How to Make ₹100 Crore Using Mutual Fund Investing
Achieving ₹100 crore might seem like a far-fetched dream, but it is entirely possible with the right mindset, strategy, and discipline. Raamdeo Agrawal, Chairman of Motilal Oswal Asset Management, outlines a few fundamental principles that can help you achieve this goal by leveraging the power of mutual fund investing.
Here’s how you can turn your financial dreams into reality:
1. Start Early and Stay Invested
Time is your most powerful ally when it comes to wealth creation. Starting your investment journey early, ideally in your 20s, gives your money ample time to grow exponentially.
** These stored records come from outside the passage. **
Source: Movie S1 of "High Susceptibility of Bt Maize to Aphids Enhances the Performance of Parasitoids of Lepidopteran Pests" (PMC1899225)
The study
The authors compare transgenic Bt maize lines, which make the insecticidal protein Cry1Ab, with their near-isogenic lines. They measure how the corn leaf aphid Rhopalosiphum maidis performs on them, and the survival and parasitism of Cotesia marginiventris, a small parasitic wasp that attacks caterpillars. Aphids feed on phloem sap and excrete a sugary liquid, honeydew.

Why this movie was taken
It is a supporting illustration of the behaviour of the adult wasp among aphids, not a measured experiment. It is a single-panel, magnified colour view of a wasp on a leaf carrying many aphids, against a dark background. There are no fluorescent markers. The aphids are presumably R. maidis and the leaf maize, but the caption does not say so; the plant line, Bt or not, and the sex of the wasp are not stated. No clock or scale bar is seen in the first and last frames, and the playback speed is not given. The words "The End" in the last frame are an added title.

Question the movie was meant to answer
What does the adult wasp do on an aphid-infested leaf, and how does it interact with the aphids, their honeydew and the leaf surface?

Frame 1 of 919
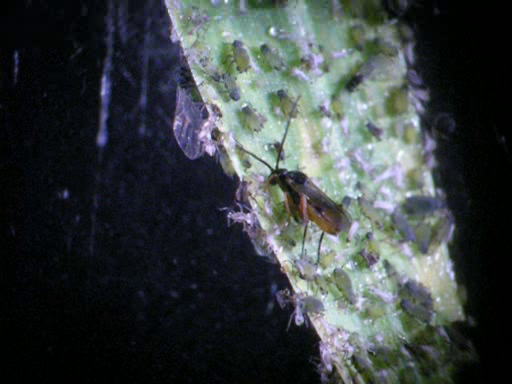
A dense aphid colony is living on this leaf, presumably *R. maidis* on maize, and it links the plant's sap to an insect that does not eat plants. Aphids thread their stylets into the phloem, where pressurised sap is rich in sugar but poor in amino acids, so they process large volumes and excrete the surplus sugar as honeydew. *Cotesia marginiventris* lays its eggs in young caterpillars, so these aphids are not hosts for its larvae. The adult wasp, however, needs sugar to fuel walking, flight and survival, and honeydew could supply it where nectar is scarce. The movie asks whether the wasp treats the colony as food, searches it, or ignores it.

At this moment the wasp stands among the aphids near the leaf margin, wings folded over its abdomen and both antennae extended ahead, a posture that would let it sample odours and surface chemicals. Aphids of several sizes sit around it, which suggests a reproducing colony, and the pale, empty-looking skins between them are probably moults left by growing nymphs. A veined, transparent wing at the margin probably belongs to a winged adult. Small glistening spots may be honeydew, although wet-looking cuticle would shine similarly. A single frame cannot show whether the wasp is feeding.

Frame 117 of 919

Mutual funds, especially equity-oriented ones, are designed for long-term wealth creation. Staying invested and resisting the temptation to exit during market fluctuations ensures that you benefit from compounding. Remember, the longer you stay invested, the higher your returns.
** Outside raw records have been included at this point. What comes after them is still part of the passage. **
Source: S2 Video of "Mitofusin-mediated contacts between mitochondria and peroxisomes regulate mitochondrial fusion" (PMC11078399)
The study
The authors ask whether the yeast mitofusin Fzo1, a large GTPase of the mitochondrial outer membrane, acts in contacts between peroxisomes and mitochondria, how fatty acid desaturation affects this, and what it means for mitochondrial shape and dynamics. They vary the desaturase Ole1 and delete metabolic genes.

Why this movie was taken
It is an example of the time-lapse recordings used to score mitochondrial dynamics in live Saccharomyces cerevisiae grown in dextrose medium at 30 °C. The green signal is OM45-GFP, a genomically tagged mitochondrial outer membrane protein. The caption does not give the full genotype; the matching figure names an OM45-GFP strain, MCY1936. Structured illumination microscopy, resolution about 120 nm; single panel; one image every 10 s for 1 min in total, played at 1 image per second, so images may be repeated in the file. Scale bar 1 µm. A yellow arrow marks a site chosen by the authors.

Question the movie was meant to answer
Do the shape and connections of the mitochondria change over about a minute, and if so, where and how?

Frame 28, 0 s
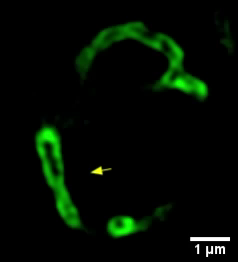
Budding yeast keeps its mitochondria as a few branched tubules beneath the cell cortex, and their shape depends on a balance between fusion and division. From other work, Fzo1 docks and fuses outer membranes, Mgm1 fuses inner membranes, and the dynamin Dnm1, recruited through Fis1 and adaptors, constricts and cuts tubules, often where the endoplasmic reticulum has already squeezed them (PMC3654434). Actin-based transport and cortical anchors move and hold them. This study asks whether Fzo1 also joins mitochondria to peroxisomes; the recording tests how far mitochondrial shape and connections change within a minute.

OM45-GFP reports the outer membrane only, so tubules appear as paired walls around an unlabelled interior, and peroxisomes and the cell edge are unseen. At the start the mitochondria lie in peripheral arcs, probably following the cortex. One long tubule curves around and forks near one end. Beside the arrow, a separate-looking mitochondrion about 2.7 µm long has a wide part with an open interior, then a waist about 0.27 µm across where its walls converge, then a second wider part. That waist could be a site of coming division, a twist or a passing constriction; one frame cannot decide. From its lower end a faint extension points toward a nearby ring with a faint tail, about 0.5 µm away. The ring is probably a tubule turning through the focal plane, so apparent gaps may hide connections above or below.

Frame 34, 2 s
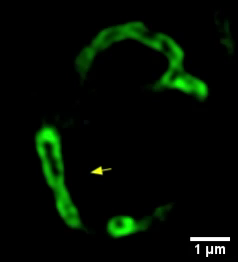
The mitochondria show no change over this interval: the waist beside the arrow, the fork on the long tubule and the ring with its tail all keep the same shape and position. Because the microscope took one image every 10 s, this is most likely the same exposure shown again, so it cannot be read as evidence that the network is stable, and it leaves open whether the waist is a division site, a twist or a passing constriction. The next distinct exposure is the first real test. A waist that narrows and parts would favour division, whereas one that slides or reopens would favour a twist or passing constriction.

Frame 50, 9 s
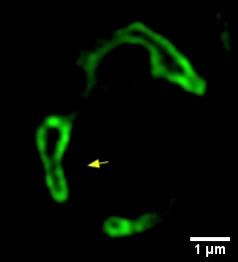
The mitochondria have reshaped substantially, probably over a single 10 s acquisition step, without a clear division. Beside the arrow, the mitochondrion shortens from about 2.7 to 2.2 µm as its lower end draws back, while its upper part becomes shorter and wider. The waist partly reopens, from about 0.27 to 0.42 µm across, so the lower part is now a nearly even tubule with a clearer interior and two distinguishable walls where the waist had been. This weakens the case for imminent scission and favours a reversible or movable constriction, or a twist that has relaxed. Membrane tension, actin-based pulling or a tilt in depth could each contribute. The lower end also loses its faint extension toward the ring, and the gap between them grows from about 0.5 to 1.1 µm, so any link there has parted or left focus.

The long tubule's former fork is now a broad loop around an unlabelled space. Either one mitochondrion has flattened and widened or two branches have separated; fusion is not established. The ring's tail is brighter and more continuous close to the ring, supporting a tubule passing through focus.

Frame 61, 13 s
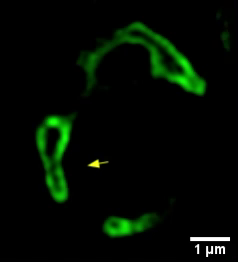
The mitochondria do not visibly change over this interval: the waist beside the arrow stays joined, and the loop on the long tubule and the ring with its tail keep their outlines. This is most likely the same 10 s exposure held on screen, so it says nothing about whether the waist is stable or whether a Dnm1 ring is working there.

The held image does qualify how separate the arrowed mitochondrion is. From its upper end a faint outer-membrane extension points toward the fading end of the long tubule, about 0.5 µm away. The two may be one tubule dipping out of focus between them, or neighbours lying along the same stretch of cortex. If they are continuous, a cut at the waist would release only the lower part from a larger network. If they are not, it would split an already isolated mitochondrion in two. The next new exposure could help decide, if that gap fills or widens.

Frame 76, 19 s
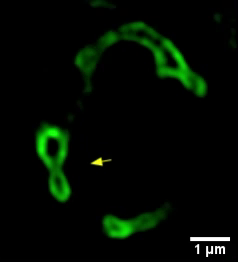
The arrowed mitochondrion is tightening at its waist, which makes division more plausible than it looked at 9 s. The neck narrows from about 0.42 to 0.32 µm across and its paired outer membranes merge into one band, while both sides round up into a figure of eight. A lumen too narrow to resolve at about 120 nm could remain, so the parts are still joined and scission is not shown. In other work the endoplasmic reticulum squeezes a mitochondrion before Dnm1 coils around it (PMC3654434), so either could be at work here, but neither is labelled, and a twist could also bring the walls together. The neck lies about 0.8 µm from the lower end, within the stretch that was already narrowest at 9 s, so it need not have slid.

The upper end has drawn back about 0.2 µm and lost its faint extension. Dim OM45-GFP spots now dot the path to the long tubule, hinting at a thin or out-of-focus link without proving one. The long tubule's loop has narrowed and its fading end looks beaded, while the ring's tail extends farther, consistent with tubules bending or shifting through focus.

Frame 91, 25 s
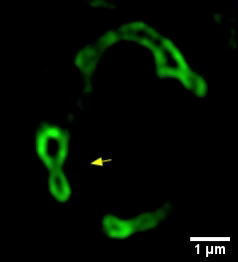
The mitochondria show no change over this interval: the arrowed figure of eight, its waist, the loop on the long tubule and the dim spots between them all hold their outlines. This is most likely the 20 s exposure held on screen, so it does not show that the constriction has stalled or stabilised.

The held image does show that the waist is no brighter than the walls on either side, and looks slightly dimmer. Two full-thickness walls crossing in a twist might be expected to add their OM45-GFP signal, so this leans weakly towards a neck, though a neck dipping out of focus would also dim. In other work, yeast Dnm1 assembles into spirals roughly 100 nm across. The waist here still spans about 0.3 µm, more than the roughly 0.2 µm over which a single wall is blurred, so it is probably not yet squeezed to that size. The next new exposure should show whether the neck narrows, parts or reopens.

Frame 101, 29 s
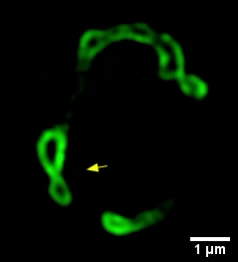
The arrowed mitochondrion is still joined 10 s after its waist tightened, so the constriction persists into a new exposure without scission. The waist narrows only a little, to about 0.27 µm, and stays about 0.8 µm from the free end, while the upper part lengthens into a teardrop; the squeezed site is therefore holding its place rather than sliding. One upper wall now runs almost straight across the waist into the opposite lower wall, and the waist is brighter than the lower walls. That weakens my 25 s argument for a neck and makes a twist, or a tubule folding over itself, as plausible as constriction from outside.

The long tubule's beaded end is again a continuous double-walled tubule, so its beading was a reversible shape or focus change, not fragmentation. At its other end, beyond the loop, a second narrow neck now sets off a rounded tip, still attached. The arrowed mitochondrion's faint upper extension has returned, and dim spots still trail toward the long tubule, keeping a thin or out-of-focus link possible.

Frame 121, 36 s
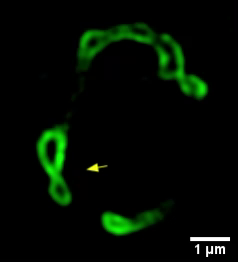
The mitochondria do not visibly change over this interval: the arrowed mitochondrion stays joined at its waist, and the long tubule keeps both its loop and its necked tip. This is most likely the 30 s exposure held on screen, so it adds no time to the constriction's measured persistence and cannot separate a Dnm1-driven neck from a twist or fold.

The held image does bear on the possible link to the long tubule. The gap between the arrowed mitochondrion's faint upper extension and the long tubule's clearly labelled end is now about 1.4 µm, against roughly 0.5 µm at 13 s, so the two ends have separated or sunk out of focus. Dim OM45-GFP spots line up across the gap, as a stretched thin tubule or one lying out of focus would. A spot also lay close to the upper end at 19 s, in almost the same place, and nothing as bright lies in the open cell interior. The row is therefore probably a real, faint mitochondrial structure, although unbroken continuity remains a guess.

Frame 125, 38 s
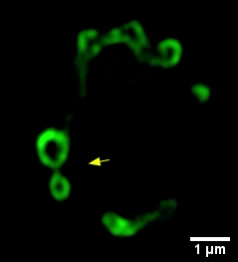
The arrowed mitochondrion has pinched to a fine neck, about 0.15 µm wide and dimmer than either side, in what is probably the 40 s exposure. Its upper part rounds into a nearly closed ring, and the crossing wall that suggested a twist at 29 s is gone, so a true constriction, probably by Dnm1, is again the better reading. A weak OM45-GFP bridge remains; near the resolution limit, it could be continuous membrane or blur between parts just severed.

A second apparent loss of connection is unmarked: the long tubule's necked tip now lies about 0.7 µm from the rest as a compact body, while the adjoining loop has become a curl. Scission at that neck followed by recoil would explain this. However, all three mitochondria give about a fifth less OM45-GFP signal than at 29 s, which may mean that some membrane has left the focal plane, so a link dipping out of focus is a serious alternative. The tubule's other end extends a faint tail toward the arrowed mitochondrion, narrowing their gap to about 0.9 µm without visible contact or fusion.

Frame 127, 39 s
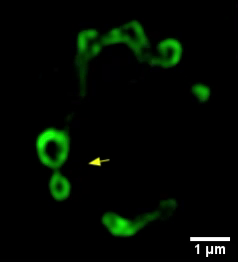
The mitochondria show no change over this interval. The arrowed mitochondrion keeps its fine neck and the compact body stays apart from the long tubule, so this is most likely the 40 s exposure held on screen. It cannot show whether the neck has been cut or is still closing.

The held image does show that the detached-looking body is small, about 0.40 by 0.28 µm, and appears filled, whereas the lower half of the arrowed mitochondrion, about 0.7 by 0.5 µm, shows an unlabelled interior. Size alone could explain that difference: each wall is blurred over about 0.2 µm, so the two walls of so narrow a body would merge. Its filled look therefore does not reveal whether it lies at the same depth as the curl, and a connecting tubule could still run out of focus between them. Persistent separation in the next exposure, especially with independent movement, would favour division.

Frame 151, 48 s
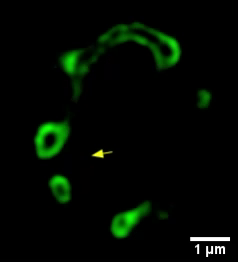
The arrowed mitochondrion has probably divided at its waist, within what is likely the single 10 s step to the 50 s exposure. The neck is gone, and about 0.4 µm separates two rounded outer-membrane outlines. Both halves still show open interiors, so they remain near focus and a hidden link is less likely. The upper half moved about 0.2 µm away while the lower barely shifted, suggesting pulling or recoil after the cut. This strongly favours a true constriction over a twist. Dnm1 probably made the cut, in other work with Atg44 acting from inside (PMC11423663), though neither is labelled.

The upper half tapers toward the long tubule's tail, now only about 0.5 µm away; if an unseen bridge joins them, division released the lower half from a larger network. The long tubule's curl has opened into a double-walled arc, so that loop was reversible, but a thin beaded strand now joins the arc to a compact far end. The compact body stays apart, its gap widened to about 0.9 µm, which favours division there too, but it is dimmer and may be leaving focus. The former ring's tail has shortened by about 0.6 µm, leaving a small spot beyond its end, either a cut-off piece or a stretch still in focus.

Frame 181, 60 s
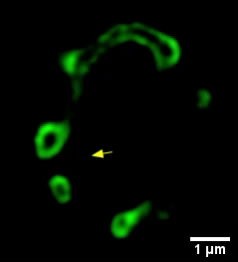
The mitochondria show no change over this interval: the two halves of the arrowed mitochondrion stay apart, with the same outlines and gap as at 48 s. This is most likely the last exposure held on screen, so the separation rests on one image. Division remains the best reading, because both halves are rounded and near focus, but quick re-fusion cannot be tested.

Taken together, the waist was present at 0 s, partly reopened by about 10 s, tightened by about 20 s and parted by about 50 s, so the final constriction lasted some 20-40 s before the probable cut. Over the same period the long tubule looped, beaded and recovered, and may have lost its tip. No fusion is shown: only a very faint OM45-GFP haze lies between the upper half and the long tubule's tail, so a link there remains a guess. With Dnm1, Fzo1 and peroxisomes unlabelled, the recording shows remodelling and probable division, but not which proteins drive them.

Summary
Yeast mitochondria are double-membrane tubules. In other work, Fzo1 and Mgm1 fuse them, Dnm1 divides them, often where the endoplasmic reticulum has squeezed them first (PMC3654434), and actin and cortical anchors move and hold them. OM45-GFP shows only the outer membrane here. The file holds six distinct exposures, presumably 10 s apart, so event times are known only to within about 10 s and nothing new appears after the 48 s image.

The arrowed mitochondrion already had a waist, about 0.27 µm across, at 0 s. By about 10 s it had shortened and its waist had reopened to about 0.42 µm. By about 20 s the waist had tightened again, to about 0.32 µm, giving a figure of eight. It remained joined at 30 s (0.27 µm), then narrowed at 40 s to a neck of about 0.15 µm, near the resolution limit. By 50 s two rounded bodies lay about 0.4 µm apart, so it had probably divided.

Meanwhile the long tubule turned its fork into a loop, beaded at one end and recovered. Its tip was necked at 30 s and apart by 40 s, either cut off or joined out of focus. The mitochondrion that first appeared as a ring filled in its tail, then shortened it. No clear fusion appeared.

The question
Partly answered: yes, mitochondrial shape changes between successive 10 s exposures, and at least one connection is probably lost. The clearest change is at the arrow, where the mitochondrion is joined at 13 and 29 s, held by a fine neck at 38 s, and in two parts from 48 s, an image then held to the end. The authors' title card also calls this a fission event. The long tubule's tip may separate too, between 29 and 38 s, but less certainly, because all the mitochondria dim by about a fifth over the same step.

The "how" is a waist that first relaxes, then constricts and separates. The movie cannot show whether Dnm1 or the endoplasmic reticulum acted, whether Fzo1 or peroxisome contacts mattered, or whether links persist out of focus. The separation at the arrow rests on one distinct exposure, and one cell gives no rate.

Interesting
1. The final constriction persists for some 20-40 s and divides the mitochondrion unequally, leaving a lower part about 0.7 µm long. This might remove a damaged end or simply reflect where the waist formed. The asymmetry is fairly clear; its meaning is a guess. Imaging Dnm1, mitochondrial DNA and a membrane-potential dye together would test it.

2. The upper part shortens and rounds to about 0.8 by 1.0 µm before separation. Tension release, swelling or light stress could cause this. I am confident of the shape change, not its cause. Lower light doses, matrix-volume measurements and *dnm1Δ* cells would help.

3. In the last exposure, first seen at 48 s, the former ring's tail is shorter, with a small spot beyond it, and a thin beaded strand joins the long tubule's arc to a compact end. These could be further divisions, past or coming, but confidence is low because focus could explain both. Dim spots also recur between the arrowed mitochondrion and the long tubule at about 20, 30 and 40 s, possibly a thin link. Fast volumetric imaging with a photoactivated matrix marker would test continuity.

2. Harness the Power of Compounding
Compounding works wonders when you give it time. Even small, regular investments can grow into substantial wealth if left to compound over decades.
For instance, if you consistently earn a 20% annual return, ₹1 lakh can grow to ₹100 crore in 50 years. SIPs (Systematic Investment Plans) are an excellent way to harness compounding while maintaining financial discipline.
The key is patience — allow your money to work for you over the long term.
3. Invest in Quality and Growth-Oriented Funds
Generating consistent returns of 20% or more requires investing in mutual funds that prioritize quality. These funds focus on companies that exhibit:
•Sustainable growth models
•Clean and ethical management
•A strong competitive edge
Avoid chasing short-term trends or speculative stocks. Instead, choose mutual funds that focus on long-term value creation by investing in top-quality businesses.
4. Focus on Value Over Price
Value investing emphasizes buying into businesses that are fundamentally strong but undervalued. A good mutual fund manager will seek out such opportunities, ensuring you are invested in companies that have significant growth potential.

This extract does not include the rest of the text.